When Barbara gets home, Eddie is in the process of packing his bags; he can no longer afford to pay his rent. Barbara gives him the $100 she received from Bradley and tells him about his new job. Later, Eddie and Barbara meet in the park and realize that they are in love. The next night at the dance hall, Barbara receives a gift of a new dress, but is disappointed when she sees that it was sent by Bradley. Eddie arrives at the dance hall and asks Barbara to marry him. Barbara accepts his proposal and soon quits her job.

Five months later, Eddie meets his old friend Ralph Clark and Ralph's sister Nancy, and does not reveal that he is now married. They play cards together and Eddie loses $240, something he hides from Barbara. He claims to be at a convention, but in fact he meets up with Nancy. Later, Eddie returns to find the rent and utilities past due because he has spent his pay gambling. Meanwhile, Barbara returns to work at the dance hall, where she sees Bradley occasionally.

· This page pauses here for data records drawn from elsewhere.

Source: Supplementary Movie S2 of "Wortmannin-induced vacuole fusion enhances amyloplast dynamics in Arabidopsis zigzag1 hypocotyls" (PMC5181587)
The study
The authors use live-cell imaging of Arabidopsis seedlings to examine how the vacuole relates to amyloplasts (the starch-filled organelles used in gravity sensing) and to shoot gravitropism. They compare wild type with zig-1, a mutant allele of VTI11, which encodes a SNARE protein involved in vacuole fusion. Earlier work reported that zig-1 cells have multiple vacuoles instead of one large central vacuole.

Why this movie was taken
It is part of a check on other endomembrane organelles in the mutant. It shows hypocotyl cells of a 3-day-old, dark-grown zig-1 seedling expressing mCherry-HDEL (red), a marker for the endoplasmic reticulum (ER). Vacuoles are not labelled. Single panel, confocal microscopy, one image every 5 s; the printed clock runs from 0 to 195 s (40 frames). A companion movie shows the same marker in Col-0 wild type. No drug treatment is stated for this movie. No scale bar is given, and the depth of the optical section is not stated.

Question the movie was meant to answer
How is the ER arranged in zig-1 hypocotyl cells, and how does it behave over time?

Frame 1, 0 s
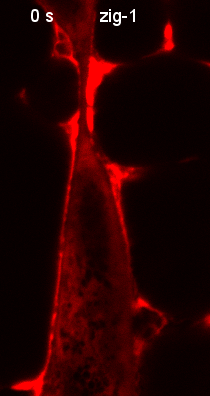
These are elongating cells of an etiolated hypocotyl, each normally dominated by vacuole, with the ER confined to a thin layer of cortical cytoplasm and to strands crossing the cell interior. mCherry-HDEL is retained in the ER lumen, so it reports where ER lies. In other plant cells, some ER persists while the rest is remodelled within seconds, largely by myosin motors on actin [PMC4033215]. VTI11 is a SNARE for vacuole fusion; zig-1 cells are reported to have fragmented vacuoles [PMC9445043]. The movie asks whether the ER is also disturbed, in arrangement or motion.

At the start, the tapering middle cell appears to be cut near its surface: its ER forms a diffuse, sheet-like layer with small dark gaps, probably organelles or openings in the network. About fifteen rounded gaps pack tightly together at the wide end of the view, more like an organelle cluster than random openings. In flanking cells, ER lines the edges and fills wedges between large, rounded unlabelled spaces, presumably vacuoles; strands run out from the wedges. That fits multiple vacuoles, but ordinary transvacuolar strands could look similar. A small compartment beside the middle cell is already divided by ER into several dark rounded spaces, which could be small vacuoles or plastids. The brightest elongated patches may be thick cytoplasm or ER bodies, the rod- or spindle-shaped ER stores of Arabidopsis seedlings [PMC3947992]. One frame cannot show motion.

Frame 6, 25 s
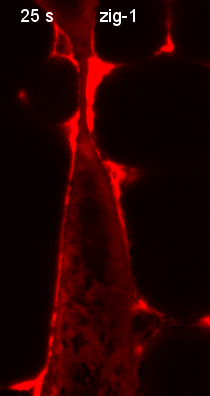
The ER in these zig-1 cells is being actively remodelled while the layout of the cells holds still. In the middle cell's cortical layer, the dark gaps shift, merge and change shape from one 5 s image to the next, and a narrow slit lengthens between 10 and 20 s and is breaking up by 25 s. Such reshuffling fits actin-myosin movement of the ER and of organelles pushing through it, although neither is labelled. The packed group of rounded gaps stays in place while its members shuffle.

In the upper right neighbour, the elongated ER mass on a strand shrinks within about 15 s, leaving a compact wedge where the strands meet. ER has probably streamed along the strand, or a discrete body has left the optical section. Lower down, a faint ER fragment slides along the line between two large spaces, away from the middle cell, and is gone by 20 s: directed transport through what is probably a thin film of cytoplasm between vacuoles. ER around the small compartment beside the middle cell thins and breaks up along its outer edge.

The main wedges and the outlines of the large unlabelled spaces barely move, so presumed vacuole shape changes much more slowly than the ER here.

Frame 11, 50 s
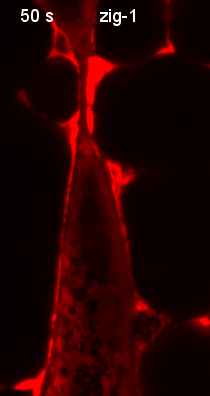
The ER keeps reshaping its cortical network in this zig-1 cell, with no sign of stalling. Around 40 s, slanting slits open through the middle cell's ER layer. Within 5-10 s the upper slit is lost and the lower one becomes a slanting chain of rounded gaps, while one larger gap appears and persists to 50 s. Gaps that line up and then round off fit organelles moving along actin tracks and parting the ER, although sheet-to-tubule remodelling could look the same.

In the small compartment on the middle cell's flank, the ER strands that have divided the interior since the start shift, so the rounded spaces change shape but stay separate. This makes a single nucleus less likely and a cluster of small vacuoles or plastids more plausible. The wedge above it along the same flank opens into a looped, branched form, and ER in the upper right wedge spreads along a strand, probably by streaming.

The spindle-shaped mass beside the narrow neck stays put and separates more clearly from its wedge, as an ER body might. The large presumed vacuoles hold their outlines.

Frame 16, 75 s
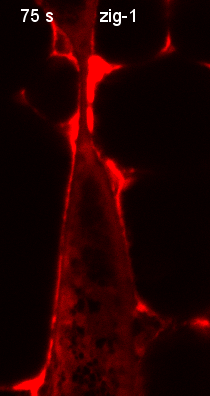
The ER in this zig-1 cell remodels at two speeds: most of the middle cell's cortical network turns over within 5-10 s, while a few sites hold. Along one side, slanting slits give way by 65-70 s to a cluster of round gaps, and by 75 s continuous ER has refilled much of that patch. The larger gap noted earlier stays in place throughout, with smaller gaps collecting beside it, and a second larger gap settles lower down from about 60 s. They may mark slow organelles, such as plastids, or a vacuole pressed against the cortex; the fleeting gaps are more likely moving organelles or transient openings in the ER.

The looped wedge on the flank closes between about 60 and 70 s into a compact mass with ER drawn along the cell edge, so its loop was a temporary arrangement. The upper right wedge also retracts from its side strand and shrinks. Strands inside the small compartment blur by 75 s without being lost, perhaps by partly leaving the optical section. The spindle-shaped mass and the large presumed vacuoles hardly change.

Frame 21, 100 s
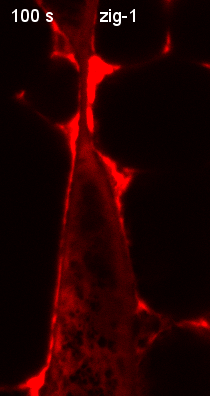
The zig-1 ER continues to remodel locally, and some arrangements lost earlier now return. In the middle cell's cortical layer, round gaps along one side regroup every 5-10 s, while a slanting slit above them, open by 80 s, lasts until about 100 s. Slits therefore do not always round off quickly; this one may mark a slower actin-aligned organelle or a stable edge of an ER sheet. One of two larger gaps side by side is lost by 80 s and the other, present since 40 s, fades from 85 s as ER fills in, or as the organelle behind it moves deeper. Another, lower down, persists throughout.

In the small compartment, ER separates the rounded spaces more sharply by 95-100 s and thickens along the outer edge, so the earlier blurring was temporary. The ER strand facing it extends closer, and the flank wedge spreads along the cell edge, probably by streaming. In the upper right neighbour, the wedge dwindles to a thin remnant by 80 s and stays small, so ER has drained from this junction or left the section. The large presumed vacuoles and the spindle-shaped mass stay put.

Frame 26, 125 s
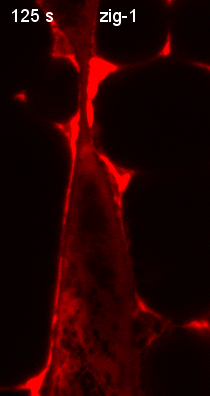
The ER in this zig-1 cell goes on remodelling, and now even long-lived features change. In the middle cell's cortical layer, the larger lower gap that had persisted since about 60 s stretches at 105 s and loses its identity in a slanting chain of smaller gaps. A slow organelle moving off, or a group of organelles spreading out, is more likely than a vacuole fixed against the cortex. The slanting slit higher up closes by about 115 s as ER fills that side; ER there thickens into a brighter patch, and by 125 s an oblique ER strand runs down between gap clusters. Matching slants suggest actin tracks, though actin is unlabelled.

The spindle-shaped mass beside the neck is not fixed after all: from about 115 s it slides about a fifth of its length while keeping its shape, as the wedge's tail shortens. This favours a discrete ER body carried by streaming, though dense ER remains possible.

The flank wedge draws out along the small compartment, whose outer ER edge thins and breaks again. In the upper right neighbour, ER refills the shrunken wedge at 125 s. The large presumed vacuoles keep their outlines.

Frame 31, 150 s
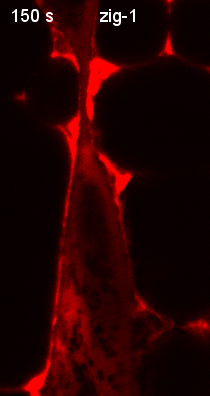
The zig-1 ER keeps turning over while some of its gaps and sheets settle into longer-lived forms. In the middle cell's cortex, part of the slanting gap chain resolves by 130 s into a rounded gap that then holds almost still through 150 s, and a smaller gap at the edge of the dense ER patch also stays put. Each is probably an organelle that has paused, since moving organelles often stop and start in plant cells, although a stable ER opening is possible. Nearby gaps still regroup with every image. The dense patch, probably a sheet or thicker cytoplasm, sharpens, and from about 145 s ER extends from it as a band between gap clusters.

The spindle-shaped mass creeps further toward its wedge and nearly abuts it, more slowly than the gaps rearrange. The small compartment's outer ER edge becomes a continuous strand by 130-135 s, then fragments again. The large presumed vacuoles hold their outlines.

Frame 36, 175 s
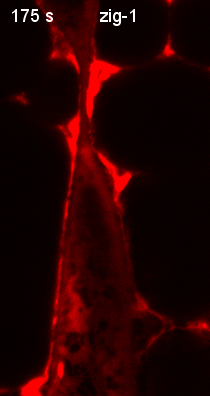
The zig-1 ER now shows fast, directed transport. A compact, spindle-shaped HDEL-filled structure enters the middle cell's imaged region at 165 s, close to its side wall, and advances toward the tapered end. Between 170 and 175 s it covers roughly its own length while staying compact, which suits an ER body carried by actin-myosin streaming. The spindle beside the neck moves far more slowly, meets its wedge by about 155-160 s, and by 175 s looks continuous with it. Its outline still narrows where they touch, and the signal there is saturated, so contact cannot be told from joining; the case for a separate ER body stays open.

In the cortex, the gaps below the dense ER patch gather by 155 s into a rosette divided by thin ER threads. It stays nearly in place to 175 s while its gaps regroup, perhaps a cluster of organelles wrapped in ER, like the packed group at the wide end, which persists and is itself splitting into smaller groups. The small gap in the patch persists, but the rounded gap that had held since 130 s breaks into a shifting group by about 165 s.

The small compartment's outer ER edge re-forms as a strand by 170-175 s. The large presumed vacuoles hold their outlines.

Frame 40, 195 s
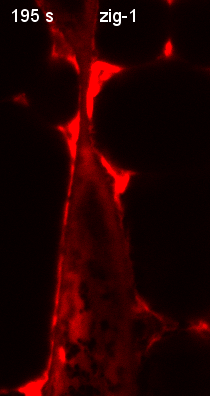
The zig-1 ER still combines rapid transport with pauses. The compact HDEL-filled spindle in the middle cell advances toward the tapered end until about 185 s, tilting slightly, then nearly halts through 195 s. Keeping its shape while moving and stopping suits an ER body on an actin track, as stop-and-go motion is typical of myosin-driven cargo in plant cells.

In the upper right neighbour, the ER wedge rounds into a compact spindle by 195 s as its strand connections fade. ER may have drawn in from the strands, or an ER body may have arrived there. The small compartment's outer edge breaks up again from 190 s.

Cortical gaps spread beyond the rosette and gather along the dense patch, where the small gap persists. The large presumed vacuoles hold their outlines. The ER therefore stays mobile in these zig-1 cells; whether its arrangement or speed is normal requires the Col-0 movie.

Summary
In these zig-1 hypocotyl cells, mCherry-HDEL shows ER in a thin cortical layer, in wedges of cytoplasm and in strands between large, rounded unlabelled spaces, presumably vacuoles. The ER remodels at several speeds. In the middle cell's cortex, gaps shift and regroup between 5 s images throughout. Two larger gaps are slower: one holds from about 40 to 85 s and then fades, another from about 60 to 105 s. A tightly packed group of rounded gaps at the wide end is present from 0 s and, regrouping and splitting, to the end. A dense, sheet-like ER patch thickens from about 100 s, is distinct by 150 s and remains at 195 s. The flank wedge loops open by 50 s and is compact by about 70 s; the upper right wedge dwindles by 80 s and refills from 125 s. The neck spindle starts moving near 115 s and meets its wedge by 155-160 s. Another compact spindle enters the middle cell at 165 s, advances until about 185 s, then nearly halts. Actin-myosin streaming probably drives these movements, but neither protein is labelled. The large vacuole-like spaces largely hold their outlines, so ER flows around a much slower framework.

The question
The movie answers this partly. Its account of behaviour is clear: zig-1 ER forms a gapped cortical layer plus wedges and strands, and stays mobile for 195 s. Frames 0, 50, 100, 150 and 195 s show the changing gaps and wedges; 165-195 s show directed transport and a pause. Nothing suggests collapsed or immobile ER. Stacked, rounded spaces in one neighbour, with little ER between them, fit the fragmented vacuoles reported for zig-1 [PMC9445043], but without a vacuole marker transvacuolar strands remain possible. The Col-0 companion also shows a remodelling cortical ER with thick strands and compact, travelling HDEL-filled bodies, so these behaviours are not peculiar to the mutant. Its network looks more open and polygonal, but it is cut closer to the cortex and its focus fades until about 100 s and is then restored. Whether arrangement or speed differs therefore needs matched depth and several cells.

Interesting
1. Compact HDEL-filled spindles move in steps (neck, 115-155 s; middle cell, 165-195 s). They may be ER bodies carried on actin; a body of similar elongated shape turns, pauses and then travels in the Col-0 movie. The neck spindle's meeting with its wedge also fits dense ER, as the signal there is saturated. Confidence is moderate. An ER-body marker such as PYK10, the *nai1* mutant and latrunculin B would test this.

2. Cortical gaps line up, cluster and sometimes persist for a minute or more, as organelles that move and pause would. Openings in ER sheets could look the same. Single gaps are about a third as long as the moving spindle; if that is an ER body up to 10 µm long [PMC3947992], plastids are possible, but there is no scale bar. Confidence is moderate for organelles, low for their type. Co-imaging plastids, mitochondria, Golgi, peroxisomes and actin would identify them.

3. The small compartment beside the middle cell is divided by ER partitions from 0 s onward, and its outer ER edge breaks and re-forms. It may be a cluster of small vacuoles or plastids wrapped in ER; amyloplasts have been described trapped between vacuoles in zig-1 hypocotyls [PMC9445043]. Focal drift could contribute. Confidence is low. Fast z-stacks with tonoplast and plastid markers, in zig-1 and Col-0, would show what it contains and whether it is mutant-specific.

Later, Barbara returns home and discovers Eddie packing his bags. Admitting that he stole $5,000 from Bradley's office safe, he tells her that he lost that money playing the stock market. Barbara is able to talk him into staying, and she visits Bradley and asks him for a $5,000 loan. Initially somewhat perturbed, knowing it's for somebody else, Bradley agrees because he is in love with her. She confides in him that the money is for returning the amount Eddie embezzled from the company safe. Bradley tells her that it won't be a loan, but a gift to her. The next morning, Barbara presents the money to Eddie, who accepts it immediately. When Eddie returns from work, he and Barbara engage in a jealous fight due to his finding out she got the money from Bradley. Eddie accuses Barbara of spending the night with Bradley to get the money but she denies it. Barbara packs her belongings and leaves Eddie, having had enough of him. Eddie then visits Bradley's home and confronts him for taking Barbara away from him. Eddie challenges him to bring Barbara to set the record straight, but Eddie tell him that 'he kicked her out.' Bradley admonishes Eddie that before he is kicked out of his home, not to drag Barbara into any scandal resulting from his petty jealousy and misdeeds, reminding him that he is still guilty of embezzlement, but he won't press charges. Utterly defeated, Eddie leaves. Now having left Eddie, Barbara returns to the dance hall, where she is met by Bradley who has two tickets for an ocean liner to France, where Barbara can obtain a divorce and marry him. Barbara agrees, and as they both admit they are glutton for punishment but like others, that they also need to eat.

==Cast==
- Barbara Stanwyck as Barbara O'Neill
- Ricardo Cortez as Bradley Carlton
- Monroe Owsley as Eddie Miller
- Sally Blane as Molly
- Blanche Friderici as Mrs Blanchard
- Martha Sleeper as Nancy Clark
- David Newell as Ralph Sheridan
- Victor Potel as Smith
- Sidney Bracey as Wilson
- Abe Lyman and His Orchestra
- Aggie Herring as Mrs Carney
- Harry Todd as Mr Carney
- Phyllis Crane as Eunice
- Olive Tell as Mrs Carlton
- Al Hill as Jones
- Pat Harmon as Casey

(Cast list as per AFI's database)

==Production==
The film was also shot in a Spanish language version, directed by Christy Cabanne. The Spanish version stars Lupita Tovar, Ramón Pereda, and René Cardona.